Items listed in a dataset
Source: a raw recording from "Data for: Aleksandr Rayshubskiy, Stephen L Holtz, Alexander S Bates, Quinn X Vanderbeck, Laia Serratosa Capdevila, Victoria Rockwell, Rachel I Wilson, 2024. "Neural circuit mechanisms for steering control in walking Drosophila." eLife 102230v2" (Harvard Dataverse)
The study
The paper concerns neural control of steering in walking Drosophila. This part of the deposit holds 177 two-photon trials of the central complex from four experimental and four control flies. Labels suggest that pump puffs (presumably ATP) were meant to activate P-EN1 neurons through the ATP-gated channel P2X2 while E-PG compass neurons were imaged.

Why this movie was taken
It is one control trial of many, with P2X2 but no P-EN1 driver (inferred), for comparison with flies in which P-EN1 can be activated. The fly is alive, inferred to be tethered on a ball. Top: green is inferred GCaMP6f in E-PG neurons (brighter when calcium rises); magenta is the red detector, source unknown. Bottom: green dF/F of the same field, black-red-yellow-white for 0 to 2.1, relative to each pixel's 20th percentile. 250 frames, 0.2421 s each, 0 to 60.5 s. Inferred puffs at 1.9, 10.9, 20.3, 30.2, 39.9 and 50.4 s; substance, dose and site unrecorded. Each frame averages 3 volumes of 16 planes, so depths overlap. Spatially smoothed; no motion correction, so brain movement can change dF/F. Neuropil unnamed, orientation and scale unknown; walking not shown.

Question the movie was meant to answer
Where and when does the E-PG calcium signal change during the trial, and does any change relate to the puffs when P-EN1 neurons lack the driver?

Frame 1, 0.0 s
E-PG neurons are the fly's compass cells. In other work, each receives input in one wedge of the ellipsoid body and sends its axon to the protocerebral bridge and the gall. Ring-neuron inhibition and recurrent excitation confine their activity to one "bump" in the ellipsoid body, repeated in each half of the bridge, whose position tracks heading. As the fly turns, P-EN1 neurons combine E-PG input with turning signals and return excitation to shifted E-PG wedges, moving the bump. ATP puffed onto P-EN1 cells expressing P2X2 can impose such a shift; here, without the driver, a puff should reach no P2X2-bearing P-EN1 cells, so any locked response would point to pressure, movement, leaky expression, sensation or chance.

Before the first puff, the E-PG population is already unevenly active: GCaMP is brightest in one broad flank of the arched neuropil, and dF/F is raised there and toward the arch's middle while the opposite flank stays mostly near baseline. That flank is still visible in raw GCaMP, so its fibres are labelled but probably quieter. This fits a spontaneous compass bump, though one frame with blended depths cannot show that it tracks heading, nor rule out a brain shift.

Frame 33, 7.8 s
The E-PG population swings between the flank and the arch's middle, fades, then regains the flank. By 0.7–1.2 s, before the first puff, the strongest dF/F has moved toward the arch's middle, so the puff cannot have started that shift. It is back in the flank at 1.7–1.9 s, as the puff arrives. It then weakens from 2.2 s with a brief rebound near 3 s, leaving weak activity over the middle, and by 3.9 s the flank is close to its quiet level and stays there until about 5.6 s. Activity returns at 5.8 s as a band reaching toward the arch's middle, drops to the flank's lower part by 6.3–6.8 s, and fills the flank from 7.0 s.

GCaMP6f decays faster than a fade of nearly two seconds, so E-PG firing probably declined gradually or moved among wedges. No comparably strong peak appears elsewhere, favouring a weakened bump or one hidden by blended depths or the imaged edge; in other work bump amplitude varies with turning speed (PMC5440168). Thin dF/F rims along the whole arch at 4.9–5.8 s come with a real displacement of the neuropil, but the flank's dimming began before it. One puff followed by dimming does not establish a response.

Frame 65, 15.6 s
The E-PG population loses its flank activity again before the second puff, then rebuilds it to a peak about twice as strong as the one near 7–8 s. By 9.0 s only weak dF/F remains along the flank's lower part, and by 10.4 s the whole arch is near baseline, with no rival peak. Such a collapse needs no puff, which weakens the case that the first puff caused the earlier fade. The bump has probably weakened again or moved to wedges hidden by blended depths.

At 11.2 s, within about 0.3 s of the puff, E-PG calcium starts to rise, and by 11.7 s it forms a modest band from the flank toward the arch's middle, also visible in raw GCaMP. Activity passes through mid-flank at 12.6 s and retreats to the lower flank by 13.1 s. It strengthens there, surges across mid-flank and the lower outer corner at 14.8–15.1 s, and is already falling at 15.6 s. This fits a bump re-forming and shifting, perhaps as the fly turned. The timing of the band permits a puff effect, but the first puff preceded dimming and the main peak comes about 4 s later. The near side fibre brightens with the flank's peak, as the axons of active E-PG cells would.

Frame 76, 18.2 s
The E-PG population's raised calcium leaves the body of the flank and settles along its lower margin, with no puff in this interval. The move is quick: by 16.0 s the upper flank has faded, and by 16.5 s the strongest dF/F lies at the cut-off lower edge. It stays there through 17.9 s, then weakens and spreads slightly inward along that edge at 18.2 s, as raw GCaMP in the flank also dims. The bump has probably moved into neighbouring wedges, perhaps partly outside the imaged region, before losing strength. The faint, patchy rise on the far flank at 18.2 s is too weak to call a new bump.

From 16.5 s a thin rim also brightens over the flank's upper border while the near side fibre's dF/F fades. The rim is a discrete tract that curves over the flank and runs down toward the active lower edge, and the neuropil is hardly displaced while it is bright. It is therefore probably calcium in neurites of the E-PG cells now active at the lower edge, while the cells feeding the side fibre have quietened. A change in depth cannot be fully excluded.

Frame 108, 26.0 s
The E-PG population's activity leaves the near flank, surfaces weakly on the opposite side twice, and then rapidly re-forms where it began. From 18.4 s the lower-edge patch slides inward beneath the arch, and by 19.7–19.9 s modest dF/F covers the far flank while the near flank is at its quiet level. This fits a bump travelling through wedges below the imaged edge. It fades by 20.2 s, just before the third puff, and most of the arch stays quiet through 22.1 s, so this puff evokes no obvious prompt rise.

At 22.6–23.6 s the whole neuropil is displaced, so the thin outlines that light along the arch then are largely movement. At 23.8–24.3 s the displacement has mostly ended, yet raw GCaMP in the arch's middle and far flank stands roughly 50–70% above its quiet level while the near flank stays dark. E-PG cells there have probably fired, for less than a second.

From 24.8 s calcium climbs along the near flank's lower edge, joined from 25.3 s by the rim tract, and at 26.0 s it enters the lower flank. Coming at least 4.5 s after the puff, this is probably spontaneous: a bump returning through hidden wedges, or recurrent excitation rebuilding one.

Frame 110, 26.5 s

EXERCISE REQUIREMENTS.
Write out every entry again, keeping each line exactly the same.

TASK SOLUTION.
Source: a raw recording from "Data for: Aleksandr Rayshubskiy, Stephen L Holtz, Alexander S Bates, Quinn X Vanderbeck, Laia Serratosa Capdevila, Victoria Rockwell, Rachel I Wilson, 2024. "Neural circuit mechanisms for steering control in walking Drosophila." eLife 102230v2" (Harvard Dataverse)
The study
The paper concerns neural control of steering in walking Drosophila. This part of the deposit holds 177 two-photon trials of the central complex from four experimental and four control flies. Labels suggest that pump puffs (presumably ATP) were meant to activate P-EN1 neurons through the ATP-gated channel P2X2 while E-PG compass neurons were imaged.

Why this movie was taken
It is one control trial of many, with P2X2 but no P-EN1 driver (inferred), for comparison with flies in which P-EN1 can be activated. The fly is alive, inferred to be tethered on a ball. Top: green is inferred GCaMP6f in E-PG neurons (brighter when calcium rises); magenta is the red detector, source unknown. Bottom: green dF/F of the same field, black-red-yellow-white for 0 to 2.1, relative to each pixel's 20th percentile. 250 frames, 0.2421 s each, 0 to 60.5 s. Inferred puffs at 1.9, 10.9, 20.3, 30.2, 39.9 and 50.4 s; substance, dose and site unrecorded. Each frame averages 3 volumes of 16 planes, so depths overlap. Spatially smoothed; no motion correction, so brain movement can change dF/F. Neuropil unnamed, orientation and scale unknown; walking not shown.

Question the movie was meant to answer
Where and when does the E-PG calcium signal change during the trial, and does any change relate to the puffs when P-EN1 neurons lack the driver?

Frame 1, 0.0 s
E-PG neurons are the fly's compass cells. In other work, each receives input in one wedge of the ellipsoid body and sends its axon to the protocerebral bridge and the gall. Ring-neuron inhibition and recurrent excitation confine their activity to one "bump" in the ellipsoid body, repeated in each half of the bridge, whose position tracks heading. As the fly turns, P-EN1 neurons combine E-PG input with turning signals and return excitation to shifted E-PG wedges, moving the bump. ATP puffed onto P-EN1 cells expressing P2X2 can impose such a shift; here, without the driver, a puff should reach no P2X2-bearing P-EN1 cells, so any locked response would point to pressure, movement, leaky expression, sensation or chance.

Before the first puff, the E-PG population is already unevenly active: GCaMP is brightest in one broad flank of the arched neuropil, and dF/F is raised there and toward the arch's middle while the opposite flank stays mostly near baseline. That flank is still visible in raw GCaMP, so its fibres are labelled but probably quieter. This fits a spontaneous compass bump, though one frame with blended depths cannot show that it tracks heading, nor rule out a brain shift.

Frame 33, 7.8 s
The E-PG population swings between the flank and the arch's middle, fades, then regains the flank. By 0.7–1.2 s, before the first puff, the strongest dF/F has moved toward the arch's middle, so the puff cannot have started that shift. It is back in the flank at 1.7–1.9 s, as the puff arrives. It then weakens from 2.2 s with a brief rebound near 3 s, leaving weak activity over the middle, and by 3.9 s the flank is close to its quiet level and stays there until about 5.6 s. Activity returns at 5.8 s as a band reaching toward the arch's middle, drops to the flank's lower part by 6.3–6.8 s, and fills the flank from 7.0 s.

GCaMP6f decays faster than a fade of nearly two seconds, so E-PG firing probably declined gradually or moved among wedges. No comparably strong peak appears elsewhere, favouring a weakened bump or one hidden by blended depths or the imaged edge; in other work bump amplitude varies with turning speed (PMC5440168). Thin dF/F rims along the whole arch at 4.9–5.8 s come with a real displacement of the neuropil, but the flank's dimming began before it. One puff followed by dimming does not establish a response.

Frame 65, 15.6 s
The E-PG population loses its flank activity again before the second puff, then rebuilds it to a peak about twice as strong as the one near 7–8 s. By 9.0 s only weak dF/F remains along the flank's lower part, and by 10.4 s the whole arch is near baseline, with no rival peak. Such a collapse needs no puff, which weakens the case that the first puff caused the earlier fade. The bump has probably weakened again or moved to wedges hidden by blended depths.

At 11.2 s, within about 0.3 s of the puff, E-PG calcium starts to rise, and by 11.7 s it forms a modest band from the flank toward the arch's middle, also visible in raw GCaMP. Activity passes through mid-flank at 12.6 s and retreats to the lower flank by 13.1 s. It strengthens there, surges across mid-flank and the lower outer corner at 14.8–15.1 s, and is already falling at 15.6 s. This fits a bump re-forming and shifting, perhaps as the fly turned. The timing of the band permits a puff effect, but the first puff preceded dimming and the main peak comes about 4 s later. The near side fibre brightens with the flank's peak, as the axons of active E-PG cells would.

Frame 76, 18.2 s
The E-PG population's raised calcium leaves the body of the flank and settles along its lower margin, with no puff in this interval. The move is quick: by 16.0 s the upper flank has faded, and by 16.5 s the strongest dF/F lies at the cut-off lower edge. It stays there through 17.9 s, then weakens and spreads slightly inward along that edge at 18.2 s, as raw GCaMP in the flank also dims. The bump has probably moved into neighbouring wedges, perhaps partly outside the imaged region, before losing strength. The faint, patchy rise on the far flank at 18.2 s is too weak to call a new bump.

From 16.5 s a thin rim also brightens over the flank's upper border while the near side fibre's dF/F fades. The rim is a discrete tract that curves over the flank and runs down toward the active lower edge, and the neuropil is hardly displaced while it is bright. It is therefore probably calcium in neurites of the E-PG cells now active at the lower edge, while the cells feeding the side fibre have quietened. A change in depth cannot be fully excluded.

Frame 108, 26.0 s
The E-PG population's activity leaves the near flank, surfaces weakly on the opposite side twice, and then rapidly re-forms where it began. From 18.4 s the lower-edge patch slides inward beneath the arch, and by 19.7–19.9 s modest dF/F covers the far flank while the near flank is at its quiet level. This fits a bump travelling through wedges below the imaged edge. It fades by 20.2 s, just before the third puff, and most of the arch stays quiet through 22.1 s, so this puff evokes no obvious prompt rise.

At 22.6–23.6 s the whole neuropil is displaced, so the thin outlines that light along the arch then are largely movement. At 23.8–24.3 s the displacement has mostly ended, yet raw GCaMP in the arch's middle and far flank stands roughly 50–70% above its quiet level while the near flank stays dark. E-PG cells there have probably fired, for less than a second.

From 24.8 s calcium climbs along the near flank's lower edge, joined from 25.3 s by the rim tract, and at 26.0 s it enters the lower flank. Coming at least 4.5 s after the puff, this is probably spontaneous: a bump returning through hidden wedges, or recurrent excitation rebuilding one.

Frame 110, 26.5 s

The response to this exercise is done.